Las reuniones familiares se pueden aplazar, las comidas se pueden posponer, los viajes también; todo va a estar en el mismo sitio cuando la situación haya mejorado. Pretender que ahora, este fin de año, sea como los demás es poco menos que un despropósito y no entiendo como las grandes ciudades siguen gastándose un dineral en iluminación navideña y no destinan esos fondos a la gente -sobre todo de la hostelería- o las personas en paro con necesidades más acuciantes que el brillo de miles de luminarias, al menos este año.
A veces me parece que la sinrazón y el desatino domina la realidad, que poca gente es consciente de la gravedad de esta pandemia, que hay que guardar unas medidas de prevención porque es lo único que tenemos a nuestro alcance y que esto pasará como todo, pero la idea es que no se siga sembrando la sociedad de cadáveres y enfermos; y me desquicia que seamos tan poco maduros, que todo siga igual que el año pasado por estas fechas: los mismos anuncios publicitarios conminándonos a gastar, idénticas frivolidades, los centros comerciales abarrotados, las calles rebosantes de gente, todos esperando reuniones masivas y las grandes comilonas y fiestas a las que, por supuesto, no se puede renunciar.

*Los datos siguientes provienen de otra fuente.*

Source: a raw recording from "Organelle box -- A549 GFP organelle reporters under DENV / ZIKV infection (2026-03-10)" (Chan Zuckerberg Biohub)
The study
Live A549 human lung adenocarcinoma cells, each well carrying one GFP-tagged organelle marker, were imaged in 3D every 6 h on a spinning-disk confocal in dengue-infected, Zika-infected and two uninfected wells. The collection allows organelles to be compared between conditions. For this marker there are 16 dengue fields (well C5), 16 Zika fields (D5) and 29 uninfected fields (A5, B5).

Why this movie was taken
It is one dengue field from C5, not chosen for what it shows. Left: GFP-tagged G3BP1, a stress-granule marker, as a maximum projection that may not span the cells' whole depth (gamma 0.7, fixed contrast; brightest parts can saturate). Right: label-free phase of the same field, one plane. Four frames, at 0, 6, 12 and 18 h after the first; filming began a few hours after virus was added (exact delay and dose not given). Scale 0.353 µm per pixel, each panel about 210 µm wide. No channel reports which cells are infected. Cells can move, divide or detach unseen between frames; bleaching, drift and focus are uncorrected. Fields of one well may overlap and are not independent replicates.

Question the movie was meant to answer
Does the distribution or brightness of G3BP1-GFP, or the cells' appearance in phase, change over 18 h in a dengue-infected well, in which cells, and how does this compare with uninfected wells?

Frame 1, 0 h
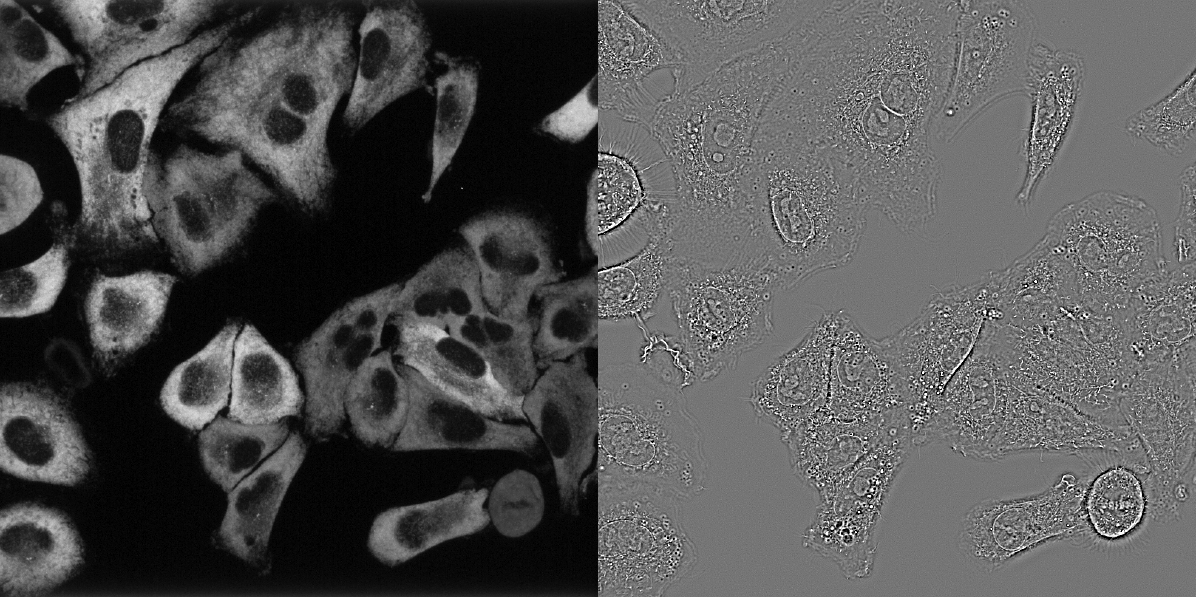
G3BP1 is a cytoplasmic RNA-binding protein. When translation initiation stalls, for instance after PKR senses viral double-stranded RNA and phosphorylates eIF2α, mRNAs shed their ribosomes and G3BP1 binds and cross-links them into stress granules. Dengue replicates on remodelled ER membranes and could trigger this response. In other work, however, flaviviruses often suppress granules, and dengue-2 subgenomic RNA binds G3BP1 itself. The experiment therefore asks whether G3BP1 condenses, changes in level or stays dispersed as infection proceeds, and an absence of granules would not mean an absence of virus.

A few hours after virus was added, G3BP1 is in its dispersed, unstressed-looking state. It fills the cytoplasm, is largely kept out of nuclei and forms no large, bright granules; the faint specks in some cells are too small and weak to call stress granules. Small dark holes beside one nucleus are probably vesicles or lipid droplets that exclude it. Neighbours differ severalfold in brightness, most likely because they express the tag unequally.

The culture is spread and still proliferating: a rounded cell at the lower edge of the cluster carries a metaphase-like chromosome plate, which excludes G3BP1. Another rounded cell, anchored by retraction fibres, is probably mitotic too. Nothing here identifies infected cells.

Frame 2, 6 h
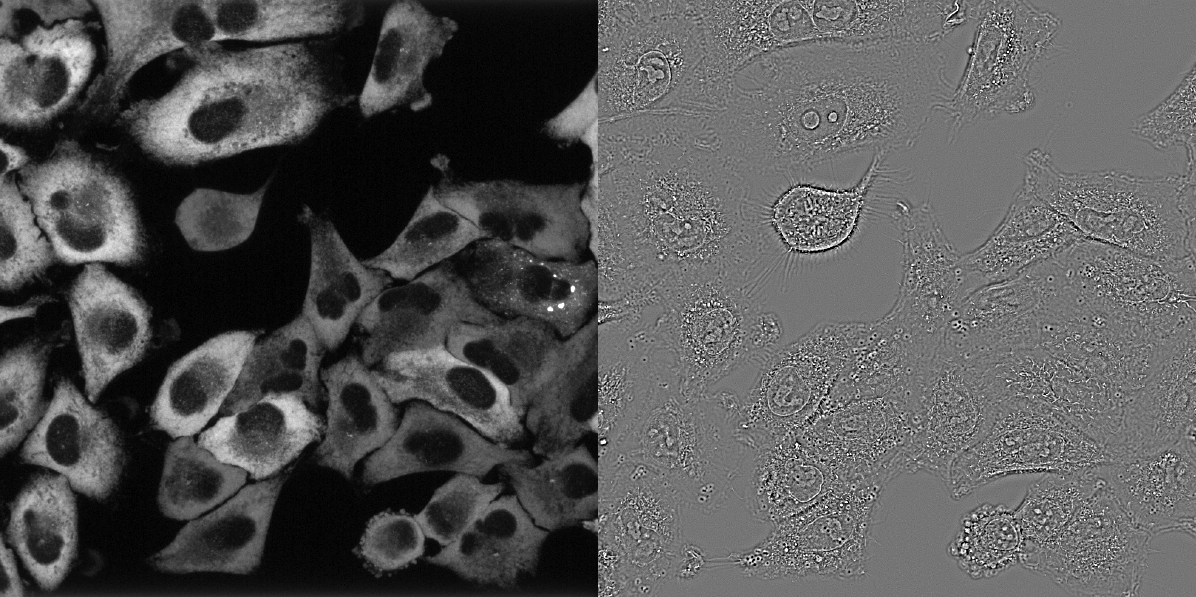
One cell has now condensed its G3BP1 into stress-granule-like bodies. This dim cell at the right of the cluster carries several bright condensates, the largest about 2 µm across, around its dark nucleus, plus finer specks, while its neighbours keep G3BP1 dispersed. Stalled initiation, through PKR sensing viral RNA or an unrelated stress, would produce this by releasing mRNA for G3BP1 to cross-link. A second route exists: in other A549 work, double-stranded RNA activates RNase L, and G3BP1 then gathers into smaller bodies that are not true stress granules (PMC7008361). G3BP1 alone cannot separate the two. The cell still looks flat and attached in phase. In three uninfected fields no cell shows such condensates at this time, which makes a link to the dengue well more likely, but nothing shows that this cell is infected.

Division continues: a cell in the upper gap has rounded on retraction fibres, with rod-like chromosomes in phase and G3BP1 penetrating its blurred nuclear region, as in early mitosis. Where the metaphase cell and its elongated neighbour sat, there are now three cells, so it has probably divided, though which two are the daughters is unclear. One of the three is rounded and covered in small blebs around an intact, nucleolated nucleus, without large granules. Blebbing alone need not mean injury: a spread-out uninfected cell shows it too.

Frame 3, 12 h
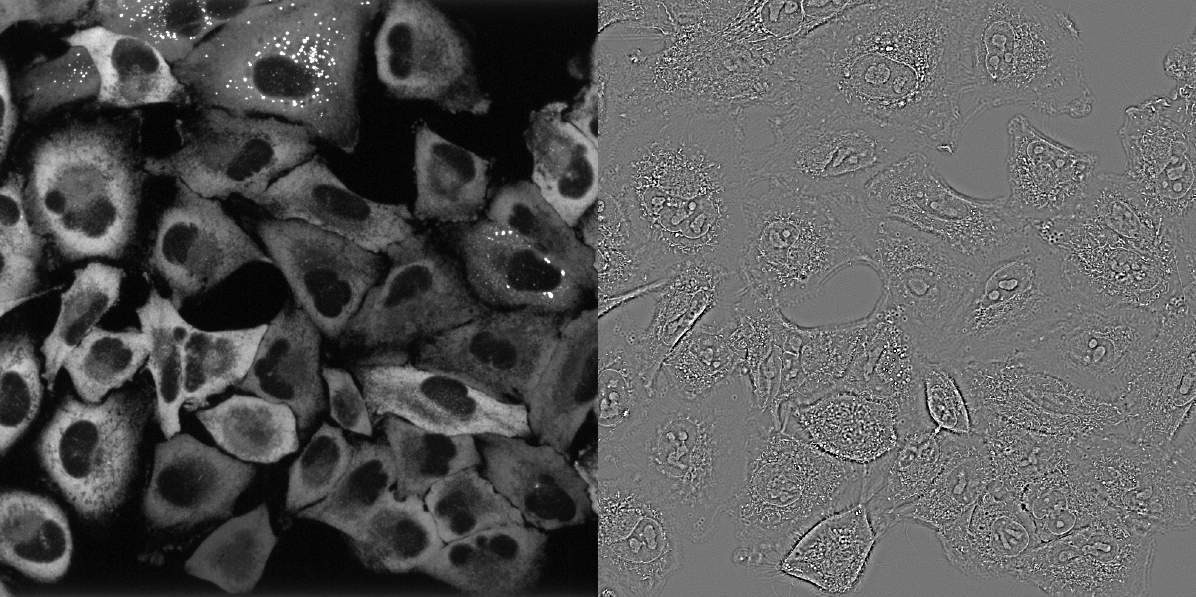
Condensation has spread beyond one cell: G3BP1 has gathered in at least two more, the large cell at the upper edge and its probably binucleate neighbour. The large cell, probably the bright, granule-free one at 6 h, now holds dozens of separate round bodies, typically about 1 µm and at most about 2 µm across, densest on one side of its nucleus, while its diffuse G3BP1 has fallen to less than half. Dispersed cells dim much less, so bleaching cannot explain it; recruitment from the cytosol could contribute, as could cell thinning or reduced expression. The first responder still carries a few condensates, suggesting persistent or recurrent stress. Adjacent cells stay dispersed, so the trigger acts cell by cell, as uneven infection with PKR or RNase L sensing would, though none of these is shown. Small, round, separate bodies would suit RNase L-dependent bodies as well as stress granules. Three uninfected fields still show no such cells.

Proliferation continues. The early-mitotic cell is gone, and two similarly dim spread cells nearby are probably its daughters. Two more cells, one at the bottom and a brighter one just above it, have contracted and lost their clear nuclear exclusion, and are probably entering mitosis. A spread, normal-looking cell now occupies the blebbed cell's place beside the same two neighbours, so that cell has probably respread rather than died.

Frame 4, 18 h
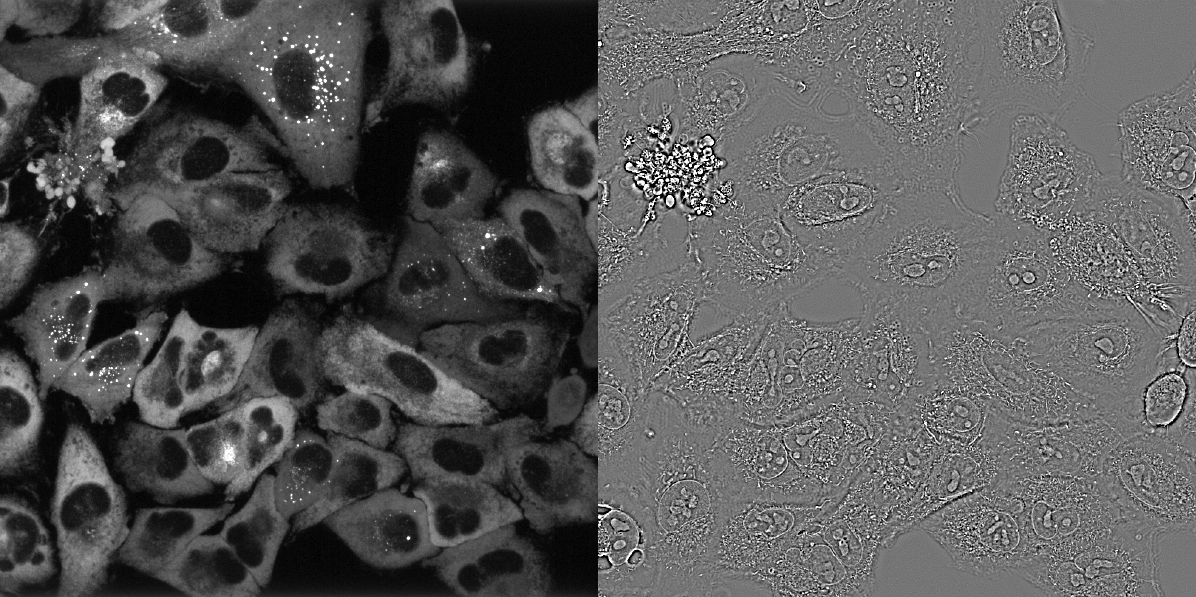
The response now recruits further cells while earlier responders persist. Two adjoining cells at the left, granule-free at 12 h, hold dozens of small condensates, many clustered beside the nucleus, and their diffuse G3BP1 has fallen by roughly half, more than in a dispersed neighbour. The large upper cell and the first responder still carry bodies; a dim cell touching the first responder and two lower cells have gained small ones. One of these two lies where the blebbed cell respread. Most other cells remain dispersed.

In about five cells, G3BP1 instead gathers into a broad, mottled patch beside or within a hollow of the nucleus, unlike scattered granules. The brightest patch is in one of two adjoining bright cells that have replaced the bright contracted cell and are probably its daughters. In other work dengue gathers remodelled ER into a perinuclear replication compartment (PMC10754076), so an association is plausible but unproven. Lobed nuclei, or a paler zone inside their hollow, are no sign of infection by themselves, because uninfected cells have both.

The large, bright, granule-free cell at the upper left is gone; blebbed remains with small G3BP1 specks lie there, probably that cell dying by apoptosis. The contracted bottom cell is also replaced by spread cells, consistent with division. Three uninfected fields from two wells show neither multi-granule cells nor bright mottled patches through 18 h, whereas two other dengue fields show both, so these changes exceed the background in the fields compared.

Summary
G3BP1 normally disperses through the cytoplasm. When translation initiation stalls, it binds the released mRNA and condenses it into stress granules; in A549 cells, RNase L activated by double-stranded RNA can instead gather it into smaller bodies (PMC7008361). At 0 h all cells held dispersed G3BP1 with no large granules. By 6 h one dim cell had bright condensates beside its nucleus. By 12 h the large upper cell and its probably binucleate neighbour had joined it, the large cell with less than half its diffuse G3BP1. By 18 h two adjoining left-hand cells and about three others carried condensates, earlier responders kept theirs, and about five cells gathered G3BP1 into a mottled juxtanuclear patch. Most cells stayed dispersed throughout, so the trigger acted cell by cell. Sensing of viral RNA through PKR or RNase L would fit, but infection was not reported. Meanwhile the culture kept growing: a metaphase-like cell at 0 h, an early-mitotic cell at 6 h and two contracted cells at 12 h were probably all replaced by daughters. A cell blebbing at 6 h probably respread; one bright cell, granule-free at 12 h, had probably died by apoptosis at 18 h.

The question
G3BP1 distribution clearly changes in a minority of cells: none with large granules at 0 h, one at 6 h, about three at 12 h and about eight at 18 h, plus the patches. Three uninfected fields from two wells, shown at the same contrast, contain no multi-granule cell and no bright mottled patch at any time; two other dengue fields from this well contain both, starting with granules by 6 h. The change therefore exceeds background in the fields compared, although all dengue fields come from one well, so a well effect is not excluded. Diffuse G3BP1 falls by half or more in the clearest responders, compared with about a sixth in dispersed cells followed over the same intervals; thinning and uncertain tracking limit that reading. Fields dim modestly in uninfected wells too. In phase, granule-bearing cells remain spread and attached; the main changes are mitotic rounding, crowding and one probable death. Lobed nuclei and blebbing occur without infection. The movie cannot say whether responders are infected; scoring all 29 uninfected fields blind, with an infection marker, would settle frequency and cause.

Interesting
1. G3BP1 gathers into a juxtanuclear patch in about five cells at 18 h, sometimes inside a nuclear hollow. It could mark association with dengue replication membranes, or granules collecting near the centrosome. Confidence is high for the patch and moderate that it is specific to the dengue well, since uninfected fields show only small single specks or a diffuse pale zone there; it is low for the cause. Staining for dsRNA, NS3 and pericentrin would discriminate.

2. The condensates may not all be stress granules. Most are round, separate and about 1 µm across, and dengue-infected A549 cells often activate RNase L (PMC8177694), which favours small G3BP1 bodies over true granules. Other work also finds that dengue suppresses stress granules (PMC5225315). They seem to persist: the first responder has them at 6, 12 and 18 h, the large upper cell at 12 and 18 h, unless cycles were missed by 6 h sampling. Confidence is moderate for persistence and low for identity. Imaging every few minutes, TIA1 and poly(A) staining, and RNase L or PKR knockouts would test it.

3. Tag level alone does not predict condensation: the first responder was dim, the large upper and left-hand responders were bright beforehand, and many equally bright cells lacked granules. The probable apoptotic cell had none at 12 h, so granules might protect, but its remains contain small specks and a 6 h gap precedes them. Confidence is moderate for the mismatch and very low for protection. Tracking cells with infection and caspase reporters would test this.

Luego llegará enero y con él los anuncios de juguetes porque hay que celebrar la navidad, y yo me pregunto:
¿Qué comprarán quienes lo han perdido todo este año, los que se han quedado sin trabajo, sin casa, sin ahorros, los que tienen que acudir periódicamente a las infames colas del hambre?
¿Acaso ellos no tienen hijos que querrán también uno de esos juguetes que anuncian constantemente por todas partes?
¿Cómo se hace comprender a un niño que eso es para otros, porque sus padres no se lo pueden permitir?
¿Piensa el gobierno en todas estas personas cuando hablan de “salvar la Navidad”?
¿Es ético seguir pensando en árboles cada vez más grandes y con más bombillas, en escaparates que rebosan productos incitando a comprar, o en calles bellamente iluminadas con la situación económica por la que está atravesando este país?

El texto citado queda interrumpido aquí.